米国市場では、バイデン米大統領が6兆ドル規模のインフラ拡充を提案するとの報道を受けて、ドルは堅調な動きとなった。さらに、米長期金利が上昇したことも加わり、ドルは対円で一時109.92まで上昇し、4/9以来の高値を更新した。一方、クロス円はドル/円の上昇に連れ高となった。特に、英当局者が2022年前半の利上げの可能性を示唆したことを受けて、ポンドは主要通貨に対して上昇した。
米株式市場では、序盤に発表された米新規失業保険申請件数が4週連続の減少となったことが好感され、ダウ平均株価は序盤に前日比285ドル高まで上昇した。さらに、バイデン米大統領が6兆ドル規模のインフラ拡充を提案との報道も株価の押し上げに寄与した。しかし、その一方で米長期金利が3日ぶりの高水準まで上昇したことが圧迫要因となり、ダウ平均株価は一時66ドル高まで上げ幅を縮小した。終盤にかけて金利上昇が落ち着いたこともあり、ダウ平均は141.59ドル高(0.41%)まで値を戻して終了した。一方、金利動向に敏感なナスダックは終盤にマイナス圏まで下落し、1.72ポイント安(-0.01%)で終了した。
米ドル/円
※出所:FX総合分析チャート10分足
(1)東京市場では、前日の海外市場の堅調な流れを引き継ぎ、ドルは序盤から主要通貨に対して底固い動きとなった。ドル/円は序盤に一時109.21まで上昇した。
(2)仲値通過後は、米長期金利が低下したこともあり、ドルは主要通貨に対して上値の重い動きとなり、対円では狭いレンジ内の動きが続いた。一方、欧州通貨や資源国通貨は、対ドルで堅調な動きとなったこともあり、対円でも底固い動きとなった。
(3)米国市場では、序盤に発表された米経済指標が強弱まちまちの結果となったことから、反応はやや限定的だった。しかし、バイデン米大統領が6兆ドル規模のインフラ拡充を提案するとの報道を受けて、ドルは堅調な動きとなった。さらに、報道を受けて米長期金利の指標となる米10年債利回りが1.579%から上昇し、3日ぶりの高水準となる1.623%まで上昇したことから、ドルは対円で一時109.92まで上昇し、4/9以来の高値を更新した。一方、クロス円はドル/円の上昇に連れ高となった。特に、英MPC(金融政策委員会)メンバーが、雇用改善の加速を条件に、2022年前半の利上げの可能性を示唆したことを受けて、ポンドは主要通貨に対して上昇し、対円では一時156.08まで上昇し、2018年2/2以来の高値を付けた。
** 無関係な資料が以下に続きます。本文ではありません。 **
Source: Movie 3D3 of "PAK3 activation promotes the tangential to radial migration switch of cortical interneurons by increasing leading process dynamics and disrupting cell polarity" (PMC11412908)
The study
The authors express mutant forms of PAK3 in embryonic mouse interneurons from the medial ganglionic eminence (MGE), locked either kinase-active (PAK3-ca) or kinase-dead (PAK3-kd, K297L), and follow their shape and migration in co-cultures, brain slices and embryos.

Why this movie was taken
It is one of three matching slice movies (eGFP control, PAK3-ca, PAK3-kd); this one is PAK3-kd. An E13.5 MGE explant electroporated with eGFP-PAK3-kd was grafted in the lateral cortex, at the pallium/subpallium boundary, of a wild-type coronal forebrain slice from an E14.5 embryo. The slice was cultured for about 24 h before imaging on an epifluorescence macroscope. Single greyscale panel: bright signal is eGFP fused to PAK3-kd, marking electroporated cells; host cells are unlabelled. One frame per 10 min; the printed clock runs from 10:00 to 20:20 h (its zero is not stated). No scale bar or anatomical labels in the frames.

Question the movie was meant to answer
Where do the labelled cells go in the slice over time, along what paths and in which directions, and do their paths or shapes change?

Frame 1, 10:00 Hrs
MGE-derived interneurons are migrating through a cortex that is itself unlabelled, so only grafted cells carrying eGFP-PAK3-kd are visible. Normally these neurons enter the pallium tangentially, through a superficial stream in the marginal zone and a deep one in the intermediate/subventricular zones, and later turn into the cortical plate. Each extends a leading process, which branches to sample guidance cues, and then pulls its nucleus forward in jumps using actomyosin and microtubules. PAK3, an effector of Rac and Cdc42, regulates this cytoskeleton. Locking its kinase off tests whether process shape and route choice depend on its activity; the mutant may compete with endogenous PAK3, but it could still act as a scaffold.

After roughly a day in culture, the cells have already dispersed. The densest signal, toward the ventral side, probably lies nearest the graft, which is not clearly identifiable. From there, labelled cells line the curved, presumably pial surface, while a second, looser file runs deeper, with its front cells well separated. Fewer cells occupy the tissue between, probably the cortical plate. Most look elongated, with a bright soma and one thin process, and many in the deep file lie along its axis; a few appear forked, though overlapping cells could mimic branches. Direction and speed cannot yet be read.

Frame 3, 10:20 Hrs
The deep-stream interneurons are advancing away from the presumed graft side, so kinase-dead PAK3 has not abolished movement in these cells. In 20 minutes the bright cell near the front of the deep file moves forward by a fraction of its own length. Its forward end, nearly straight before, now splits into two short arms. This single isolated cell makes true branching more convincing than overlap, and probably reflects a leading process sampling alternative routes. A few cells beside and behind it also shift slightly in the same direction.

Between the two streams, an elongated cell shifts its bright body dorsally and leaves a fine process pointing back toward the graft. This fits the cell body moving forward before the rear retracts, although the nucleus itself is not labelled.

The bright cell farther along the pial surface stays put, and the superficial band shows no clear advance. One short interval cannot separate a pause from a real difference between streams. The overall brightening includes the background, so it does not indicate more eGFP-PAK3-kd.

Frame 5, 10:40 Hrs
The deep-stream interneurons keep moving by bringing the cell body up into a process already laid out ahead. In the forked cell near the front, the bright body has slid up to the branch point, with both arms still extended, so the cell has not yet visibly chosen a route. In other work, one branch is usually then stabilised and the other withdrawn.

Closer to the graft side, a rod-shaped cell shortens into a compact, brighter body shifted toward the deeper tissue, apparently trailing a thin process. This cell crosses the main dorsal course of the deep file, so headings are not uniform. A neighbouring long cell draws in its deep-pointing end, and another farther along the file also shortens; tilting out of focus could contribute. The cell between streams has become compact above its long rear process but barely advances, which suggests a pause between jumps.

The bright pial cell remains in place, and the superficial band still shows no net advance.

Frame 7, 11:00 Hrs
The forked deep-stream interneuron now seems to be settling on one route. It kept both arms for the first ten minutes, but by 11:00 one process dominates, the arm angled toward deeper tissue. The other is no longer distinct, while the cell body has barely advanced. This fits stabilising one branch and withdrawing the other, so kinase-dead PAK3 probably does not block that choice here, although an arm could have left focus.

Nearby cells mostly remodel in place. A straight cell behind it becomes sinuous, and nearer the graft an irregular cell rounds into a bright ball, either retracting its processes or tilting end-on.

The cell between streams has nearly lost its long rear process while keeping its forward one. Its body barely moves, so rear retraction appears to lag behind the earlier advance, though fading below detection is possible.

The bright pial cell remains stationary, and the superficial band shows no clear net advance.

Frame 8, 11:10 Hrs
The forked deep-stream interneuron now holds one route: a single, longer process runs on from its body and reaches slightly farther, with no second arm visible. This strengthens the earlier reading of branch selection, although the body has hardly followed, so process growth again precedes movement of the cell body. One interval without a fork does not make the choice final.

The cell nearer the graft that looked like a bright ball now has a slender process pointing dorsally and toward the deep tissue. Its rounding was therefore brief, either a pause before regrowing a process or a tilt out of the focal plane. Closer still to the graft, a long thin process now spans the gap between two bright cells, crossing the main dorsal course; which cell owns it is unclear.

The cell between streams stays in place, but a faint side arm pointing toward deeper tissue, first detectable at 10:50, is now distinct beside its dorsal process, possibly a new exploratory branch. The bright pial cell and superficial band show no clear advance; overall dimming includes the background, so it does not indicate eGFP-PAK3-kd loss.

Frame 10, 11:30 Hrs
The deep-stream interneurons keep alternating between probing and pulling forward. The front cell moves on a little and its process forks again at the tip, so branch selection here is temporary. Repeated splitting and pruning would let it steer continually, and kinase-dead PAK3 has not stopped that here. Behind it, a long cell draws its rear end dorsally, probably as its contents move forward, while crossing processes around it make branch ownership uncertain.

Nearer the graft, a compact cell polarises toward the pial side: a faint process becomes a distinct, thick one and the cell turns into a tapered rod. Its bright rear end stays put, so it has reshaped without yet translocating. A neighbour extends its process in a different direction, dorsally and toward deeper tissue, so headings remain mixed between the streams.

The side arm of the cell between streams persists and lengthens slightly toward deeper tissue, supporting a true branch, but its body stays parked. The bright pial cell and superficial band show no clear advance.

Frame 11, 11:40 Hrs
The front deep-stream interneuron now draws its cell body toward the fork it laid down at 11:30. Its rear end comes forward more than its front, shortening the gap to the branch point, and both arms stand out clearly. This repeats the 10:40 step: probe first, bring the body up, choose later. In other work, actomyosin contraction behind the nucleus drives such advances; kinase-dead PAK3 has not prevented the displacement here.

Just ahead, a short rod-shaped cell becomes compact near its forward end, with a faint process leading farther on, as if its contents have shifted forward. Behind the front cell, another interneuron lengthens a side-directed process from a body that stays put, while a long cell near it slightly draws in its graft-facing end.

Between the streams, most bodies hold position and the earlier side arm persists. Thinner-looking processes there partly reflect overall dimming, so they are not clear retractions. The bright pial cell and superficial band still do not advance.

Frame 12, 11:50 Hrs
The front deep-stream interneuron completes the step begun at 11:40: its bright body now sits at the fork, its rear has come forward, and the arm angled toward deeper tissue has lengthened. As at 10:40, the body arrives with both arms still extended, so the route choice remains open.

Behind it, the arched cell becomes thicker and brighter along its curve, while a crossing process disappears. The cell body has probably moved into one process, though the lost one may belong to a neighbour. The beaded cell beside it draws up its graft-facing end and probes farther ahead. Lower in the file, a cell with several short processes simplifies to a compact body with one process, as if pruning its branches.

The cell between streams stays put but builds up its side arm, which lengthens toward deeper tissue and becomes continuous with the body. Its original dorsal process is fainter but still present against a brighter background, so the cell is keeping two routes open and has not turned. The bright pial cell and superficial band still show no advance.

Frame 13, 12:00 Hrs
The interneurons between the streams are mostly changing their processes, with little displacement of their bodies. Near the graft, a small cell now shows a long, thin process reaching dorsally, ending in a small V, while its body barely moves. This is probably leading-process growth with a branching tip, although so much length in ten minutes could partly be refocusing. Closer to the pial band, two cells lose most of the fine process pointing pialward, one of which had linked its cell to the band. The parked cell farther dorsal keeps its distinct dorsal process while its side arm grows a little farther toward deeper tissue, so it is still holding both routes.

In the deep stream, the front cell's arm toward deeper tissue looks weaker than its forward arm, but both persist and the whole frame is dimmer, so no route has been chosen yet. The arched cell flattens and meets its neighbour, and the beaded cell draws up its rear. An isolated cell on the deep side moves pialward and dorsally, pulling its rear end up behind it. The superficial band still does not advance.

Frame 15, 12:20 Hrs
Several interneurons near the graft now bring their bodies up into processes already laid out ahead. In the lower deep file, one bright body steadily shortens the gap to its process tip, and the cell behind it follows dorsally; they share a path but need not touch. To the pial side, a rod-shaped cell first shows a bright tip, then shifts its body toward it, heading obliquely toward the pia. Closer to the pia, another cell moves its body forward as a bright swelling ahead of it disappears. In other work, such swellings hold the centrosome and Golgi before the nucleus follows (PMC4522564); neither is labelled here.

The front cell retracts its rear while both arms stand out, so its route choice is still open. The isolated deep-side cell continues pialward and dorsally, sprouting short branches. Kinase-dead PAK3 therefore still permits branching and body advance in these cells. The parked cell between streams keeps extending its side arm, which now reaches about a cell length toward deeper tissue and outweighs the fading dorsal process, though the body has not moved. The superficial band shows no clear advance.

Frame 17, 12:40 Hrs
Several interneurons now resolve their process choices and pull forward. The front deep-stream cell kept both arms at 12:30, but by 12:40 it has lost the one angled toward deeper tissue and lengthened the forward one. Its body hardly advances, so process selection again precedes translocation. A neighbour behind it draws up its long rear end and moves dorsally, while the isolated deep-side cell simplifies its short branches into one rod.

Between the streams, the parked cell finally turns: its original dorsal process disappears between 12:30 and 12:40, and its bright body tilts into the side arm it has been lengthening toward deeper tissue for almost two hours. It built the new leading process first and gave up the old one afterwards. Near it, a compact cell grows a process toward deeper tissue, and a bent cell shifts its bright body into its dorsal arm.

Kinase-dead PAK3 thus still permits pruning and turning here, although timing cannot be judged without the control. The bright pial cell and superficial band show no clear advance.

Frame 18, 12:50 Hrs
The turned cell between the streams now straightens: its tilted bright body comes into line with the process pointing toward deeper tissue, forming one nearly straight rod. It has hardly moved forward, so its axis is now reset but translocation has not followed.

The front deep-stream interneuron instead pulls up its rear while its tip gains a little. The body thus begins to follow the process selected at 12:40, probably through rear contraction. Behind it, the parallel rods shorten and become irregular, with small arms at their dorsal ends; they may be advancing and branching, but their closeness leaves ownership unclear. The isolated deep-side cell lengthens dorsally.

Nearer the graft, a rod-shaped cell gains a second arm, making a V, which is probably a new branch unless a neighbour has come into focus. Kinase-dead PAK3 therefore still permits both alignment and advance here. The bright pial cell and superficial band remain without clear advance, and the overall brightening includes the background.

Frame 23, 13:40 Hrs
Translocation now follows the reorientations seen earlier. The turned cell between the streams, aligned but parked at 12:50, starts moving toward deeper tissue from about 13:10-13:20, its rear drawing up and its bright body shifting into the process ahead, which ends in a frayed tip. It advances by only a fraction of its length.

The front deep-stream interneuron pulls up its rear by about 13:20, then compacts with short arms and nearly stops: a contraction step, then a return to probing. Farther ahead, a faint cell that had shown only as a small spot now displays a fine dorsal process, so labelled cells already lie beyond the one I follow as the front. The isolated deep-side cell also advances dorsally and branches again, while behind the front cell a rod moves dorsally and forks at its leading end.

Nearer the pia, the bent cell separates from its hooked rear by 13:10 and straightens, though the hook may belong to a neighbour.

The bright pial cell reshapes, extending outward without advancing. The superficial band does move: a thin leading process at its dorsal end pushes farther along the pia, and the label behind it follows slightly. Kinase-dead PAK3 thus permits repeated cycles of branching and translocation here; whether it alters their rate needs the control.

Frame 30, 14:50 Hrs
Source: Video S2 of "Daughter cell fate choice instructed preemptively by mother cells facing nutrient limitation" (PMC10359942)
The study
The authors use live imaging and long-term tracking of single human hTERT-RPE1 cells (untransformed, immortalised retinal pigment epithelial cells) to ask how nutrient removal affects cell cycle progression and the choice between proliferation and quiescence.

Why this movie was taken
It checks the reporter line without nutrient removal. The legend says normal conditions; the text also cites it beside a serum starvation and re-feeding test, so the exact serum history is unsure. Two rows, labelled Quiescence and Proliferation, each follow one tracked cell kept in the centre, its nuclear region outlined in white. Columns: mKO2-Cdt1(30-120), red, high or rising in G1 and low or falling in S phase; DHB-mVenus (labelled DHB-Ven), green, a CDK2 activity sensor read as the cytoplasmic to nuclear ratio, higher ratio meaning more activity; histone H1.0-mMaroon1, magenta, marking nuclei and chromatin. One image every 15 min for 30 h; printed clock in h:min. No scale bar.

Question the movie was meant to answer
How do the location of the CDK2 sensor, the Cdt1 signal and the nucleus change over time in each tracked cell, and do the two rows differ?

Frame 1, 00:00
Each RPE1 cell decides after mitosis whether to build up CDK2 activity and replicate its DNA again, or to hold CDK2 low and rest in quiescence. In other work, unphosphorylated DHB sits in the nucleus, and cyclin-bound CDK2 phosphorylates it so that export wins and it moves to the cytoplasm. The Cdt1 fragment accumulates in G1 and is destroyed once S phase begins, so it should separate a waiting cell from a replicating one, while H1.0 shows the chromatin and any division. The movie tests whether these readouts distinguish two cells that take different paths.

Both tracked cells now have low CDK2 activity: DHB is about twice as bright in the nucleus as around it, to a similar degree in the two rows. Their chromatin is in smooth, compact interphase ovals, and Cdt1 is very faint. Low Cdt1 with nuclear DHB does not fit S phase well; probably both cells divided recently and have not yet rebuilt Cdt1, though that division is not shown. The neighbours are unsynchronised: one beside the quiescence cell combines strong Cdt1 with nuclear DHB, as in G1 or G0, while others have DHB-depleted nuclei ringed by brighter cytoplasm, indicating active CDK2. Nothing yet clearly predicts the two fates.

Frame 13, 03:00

(4)終盤にかけて、ナスダックがマイナス圏まで下落するなど、主要株価指数が上値の重い動きとなったことや、米長期金利の上昇が一服したこともあり、ドル円・クロス円は上値の重い動きとなった。
本日のトピックス
マーケットでは、日本政府が東京、大阪など9都道府県に発令している緊急事態宣言を6/20まで延長する方向で調整していることが材料視され、やや円が売られる動きとなっている。延長が発表されれば、景気回復の遅れに対する懸念が高まり、改めて円売りが強まる可能性も考えられる。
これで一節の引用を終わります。